LogJoint considers an JSON log file as one big string. This is a logical representation, of-course physically LogJoint doesn't load the whole file into a string in memory. A string here means a sequence of Unicode characters. To convert a raw log file to Unicode characters LogJoint uses the encoding specified in your format's settings. JSON file does not have to be pretty-printed to look nice in LogJoint.
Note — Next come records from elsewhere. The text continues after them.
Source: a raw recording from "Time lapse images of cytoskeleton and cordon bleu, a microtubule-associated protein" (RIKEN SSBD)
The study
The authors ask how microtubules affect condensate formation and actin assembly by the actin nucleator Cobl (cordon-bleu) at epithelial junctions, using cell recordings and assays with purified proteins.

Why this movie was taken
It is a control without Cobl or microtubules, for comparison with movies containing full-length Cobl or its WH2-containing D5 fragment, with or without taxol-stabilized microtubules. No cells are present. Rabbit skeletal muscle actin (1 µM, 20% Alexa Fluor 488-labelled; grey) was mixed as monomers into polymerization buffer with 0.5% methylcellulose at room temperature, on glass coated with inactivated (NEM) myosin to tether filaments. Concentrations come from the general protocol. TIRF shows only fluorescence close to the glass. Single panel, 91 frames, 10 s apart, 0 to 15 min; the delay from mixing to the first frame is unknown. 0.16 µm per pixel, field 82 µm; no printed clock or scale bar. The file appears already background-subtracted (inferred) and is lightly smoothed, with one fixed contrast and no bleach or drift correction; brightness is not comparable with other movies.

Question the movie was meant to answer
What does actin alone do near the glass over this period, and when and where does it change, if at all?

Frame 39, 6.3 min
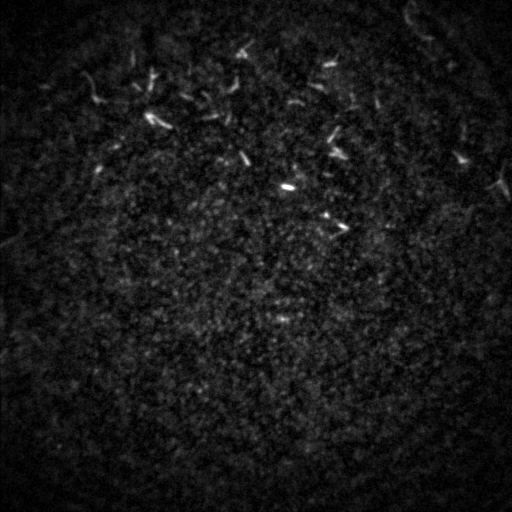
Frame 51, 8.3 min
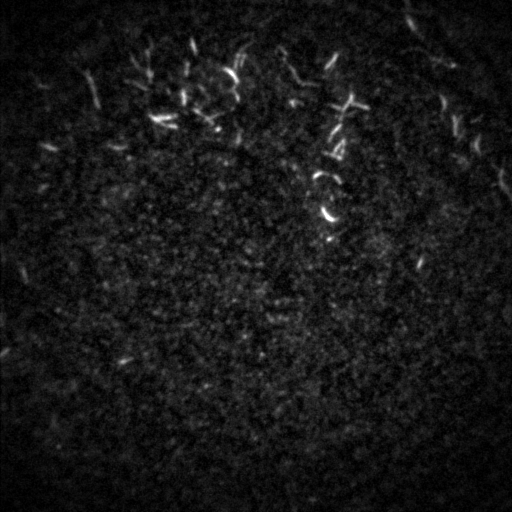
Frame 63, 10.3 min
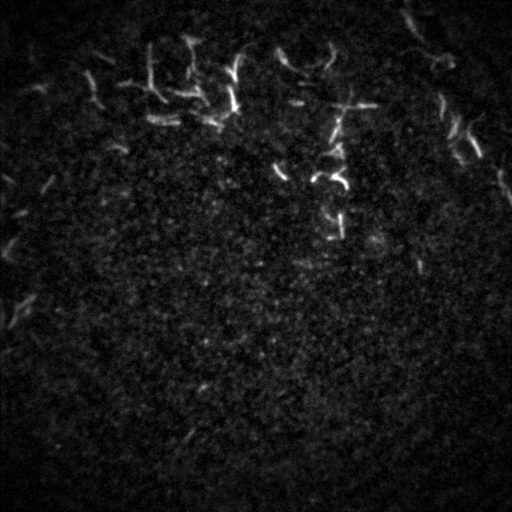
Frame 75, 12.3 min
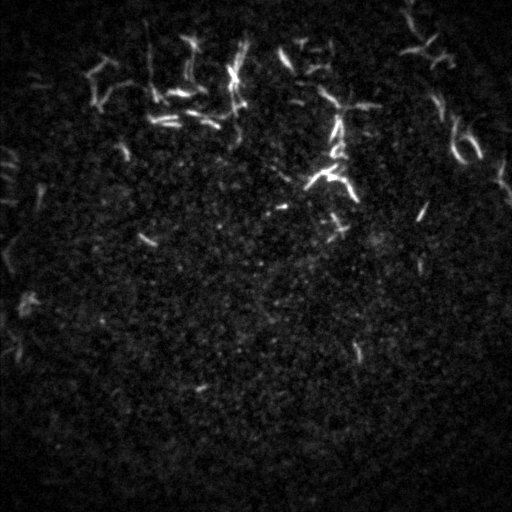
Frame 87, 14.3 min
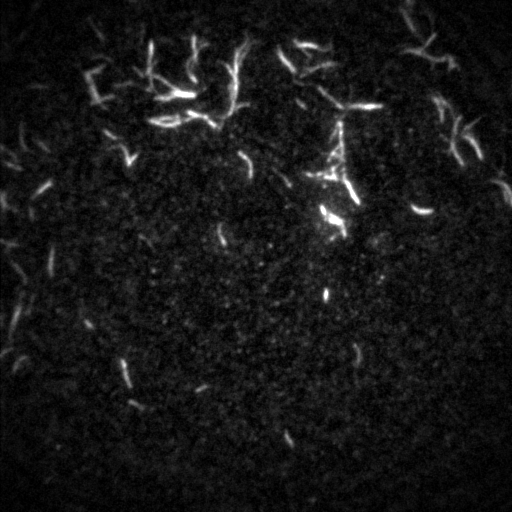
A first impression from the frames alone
One site holds a filament of about 2 µm for ten minutes without growth, with an apparent change of occupant. Seen: a faint arched filament of roughly 2 to 2.5 µm sits at the same place in nearly every sampled frame from 4.7 to 9.8 min. From 10.2 min a brighter, straighter filament of similar length lies there to the end, sometimes tilted (12.8, 14.3 min). Known: a free barbed end in about 1 µM actin should add 1.5 µm or more per minute, so a growing filament would have become far longer. Inference: either one filament with a blocked end shifted its pose and height, or the first dimmed and a second of similar length landed on the same spot. The rise in brightness after slow dimming favours replacement and a small sticky slot. Neither case is explained by simple assembly in 1 µM actin.

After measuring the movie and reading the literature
Second actin filament landed on a stationary one
In one spot of a test-tube movie of pure actin, a ready-made filament about 2.4 micrometres long settled on the glass and did not visibly lengthen for more than five minutes, and then a second short filament landed on top of it instead of replacing it.

What cannot be shown comes first. The cause of the landing and alignment is untested, because every movie contains methylcellulose and myosin-coated glass. A wider stacking rule was tested and came out mixed, so the claim is held to one site.

The first reader noticed a short actin filament that kept its place for ten minutes, apparently with a change of occupant. The stationary filament is real. The site is empty through frame 25; in frame 26 a filament about 1.6 µm long is already there, and by frame 29 it is fixed as an arch. Its length reads 2.3-2.5 µm in 31 of 32 frames to frame 60, and its ends move no more than about 0.1-0.2 µm. A free barbed end in 1 µM actin should add about 8 µm in that time. Fading is smooth, within the range of other filaments, so bleaching is the likely cause.

The exchange is an addition. A visitor overlies the arch in frame 51 only. In frame 61 a second filament lands across it, a step of ten times the scatter, and the two are visible together for five frames. In frame 66 the bright signal follows the arch. The added light per micrometre fits one filament. A further step at frame 78 is followed by swinging poses that cannot be resolved. One of the two lasting additions was therefore seen to line up.

Lack of lengthening is not special to this site. None of 44 dimming filaments in the movie gained more than 2.5 µm in two minutes, although 14% gained more than 1 µm, and the three other movies opened agree.

Landing on occupied ground is less general. Up-steps were more frequent on filament footprints than on ground 1.3-2.2 µm away in three of four movies. But in the main movie down-steps were as frequent (25 against 22 of 158), and in both Cobl movies more so. Alignment exceeded chance at landing, where the detector favours it, and did not increase after a minute. Swinging and exchange may explain much of the excess.

Methylcellulose at 0.5% is known to bundle actin, at higher actin concentration, and remains the preferred cause here; a sticky surface patch is a strong rival. Blocked ends, scarce active monomer or a lifted tail could explain the missing growth, which was steady in another TIRF study. The file is smoothed and apparently background-subtracted; this could hide faint tips but could not create a one-frame landing with two filaments visible. The source paper could not be read. Two-colour actin without methylcellulose would decide.

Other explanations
1. Sticky NEM-myosin patch catching filaments independently: about 35%, compatible with addition. For: up-steps on ground 1.3-2.2 µm from filaments are somewhat more common than farther off in main (36 vs 22 of 632) and ctrl1 (41 vs 27 of 760), as a patch would give; later poses pivot. Against: the newcomer adopts the arch contour at frame 66, though a patch of that shape could do the same.
2. Replacement of the first filament (first reader's preference): about 5%. The arch stays visible in frames 61-65 and there is no empty frame. Later loss of the arch, after frame 78, cannot be excluded.
3. One filament changing pose or height: about 2%; two are visible at once.
4. Drift, focus or display change: about 3%; edges fixed, no whole-frame break.

For no growth (not separable): blocked or light-damaged ends; too little free monomer, since 1 µM is nominal; a growing tail lifted out of the evanescent field, made less likely by sharp fixed ends.

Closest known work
PMC2443286 (Köhler et al. 2008; passages opened) is nearest. Same: methylcellulose alone bundles actin, with a bundle network at 0.5%. Differs: 9.5 µM actin, 21 µm filaments, bulk and confocal, no single landings. Left as new: only a time-resolved view of one short filament landing on another, in one site; the cause is untested.
PMC10216264 (2023; passages opened): single-filament TIRF with crowders, growth 35.9 nm/s in dilute buffer and up to 61.3 nm/s in PEG. Differs: steady growth; here almost none.
PMC3281059 (2012; abstract only): Mg2+-driven bundling in a motility system.
PMC6195624 (passages opened): microtubule TIRF; no comparable actin assay in the passages returned.
Light-induced blocking of filament ends is a recalled lead, not found.

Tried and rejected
- Claim that networks generally grow by stacking and zipping: withdrawn after a check (down-steps as frequent as up-steps in main and more frequent in both Cobl movies; alignment does not rise; full-length Cobl not above the near control, p=0.1). Down-steps also include bleaching, so the comparison is imperfect.
- First landing detector: mostly background speckle. Second: recovers this site's landings at 26 and 61 but its lengths are diluted by speckle; not used for constant length in solution.
- Unselected length changes are larger (median 0.35 main, 0.85 ctrl1), because merges and newcomers are included; slow growers could hide there. The dimming-only choice may miss growers.
- Blocked ends versus monomer shortage: not testable from one colour without intensity calibration.
- Processing: the file is smoothed, 8-bit and apparently background-subtracted; raw frames are unavailable. Smoothing can blur ends by a pixel or two and background subtraction can hide faint extensions, but neither makes a one-frame step or two filaments. My window averages (6-9 frames) are backed by single frames in checks.

Suppose we have this log file:

{"timestamp":"2018-05-22 20:25:35.968","severity":"INFO",thread:"123","msg":"Hi there"}
{"timestamp":"2018-05-22 20:25:42.005","severity":"ERROR",thread:"123","msg":"Error occurred!","exception":"WebException"}

The log contains two messages, each represented by a JSON object. The second message is of severity error and it includes exception information in additional property exception.

Header regular expression

LogJoint uses user-provided regular expression to split input JSON string into individual log messages. This regex is called header regular expression. It's supposed to match the beginnings of messages. It might look unnatural to use regexps against JSON texts. The reason for this approach is efficiency - with the regex in hands LogJoint can read a random part of potentially huge input file and start splitting this part. In our example the header regular expression may look like this:
^              # new messages should start from new line
{              # JSON object start
\s*            # skip spaces if any before first attribute
"timestamp":"  # expected first mandatory property

Note that LogJoint ignores unescaped white space in patterns and treats everything after # as a comment. Programmers can read about IgnorePatternWhitespace, ExplicitCapture, and Multiline flags that are actually used here in msdn: RegexOptions Enumeration.

LogJoint applies the header regular expression many times to find all the messages in the input string. In our example the header regex will match two times:

Thick black lines show message boundaries. After applying header regex LogJoint knows where the messages begin and where they end. A messsage ends where the next message begins.

Normalization with JUST transformation

On the next step LogJoint applies user-provided normalization JSON transformation to each message separated out on previous step. Transformation syntax is described at JUST.net home page. The output of this JUST tranformation must be one JSON element with the following schema

{"d":"datetime: yyyy-MM-ddTHH:mm:ss.fffffff","t":"thread id string","s":"severity: i, w, e","m":"Log message"}
			

Only d property is mandatory. Severity property s can contain any string, but only first character of it is compared (case-insensitively) with expected values i, w, e.

LogJoint knows how to interpret and display transformation output. Basically your JUST tranformation tells LogJoint:

For the sample log above the transformation might look like that:
{
  "d": "#customfunction(logjoint.model,LogJoint.Json.Functions.TO_DATETIME,#valueof($.timestamp),yyyy-MM-dd HH:mm:ss.fff)",
  "m": "#concat(#valueof($.msg),#ifcondition(#existsandnotempty($.exception),true,#concat(\nException: , #valueof($.exception)),))",
  "s": "#valueof($.severity)"
}

Within JUST code you can use predefined JUST functions as well as #customfunctions provided by LogJoint. Example of calling a custom function TO_DATETIME see in above code. See functions reference for the list of available functions.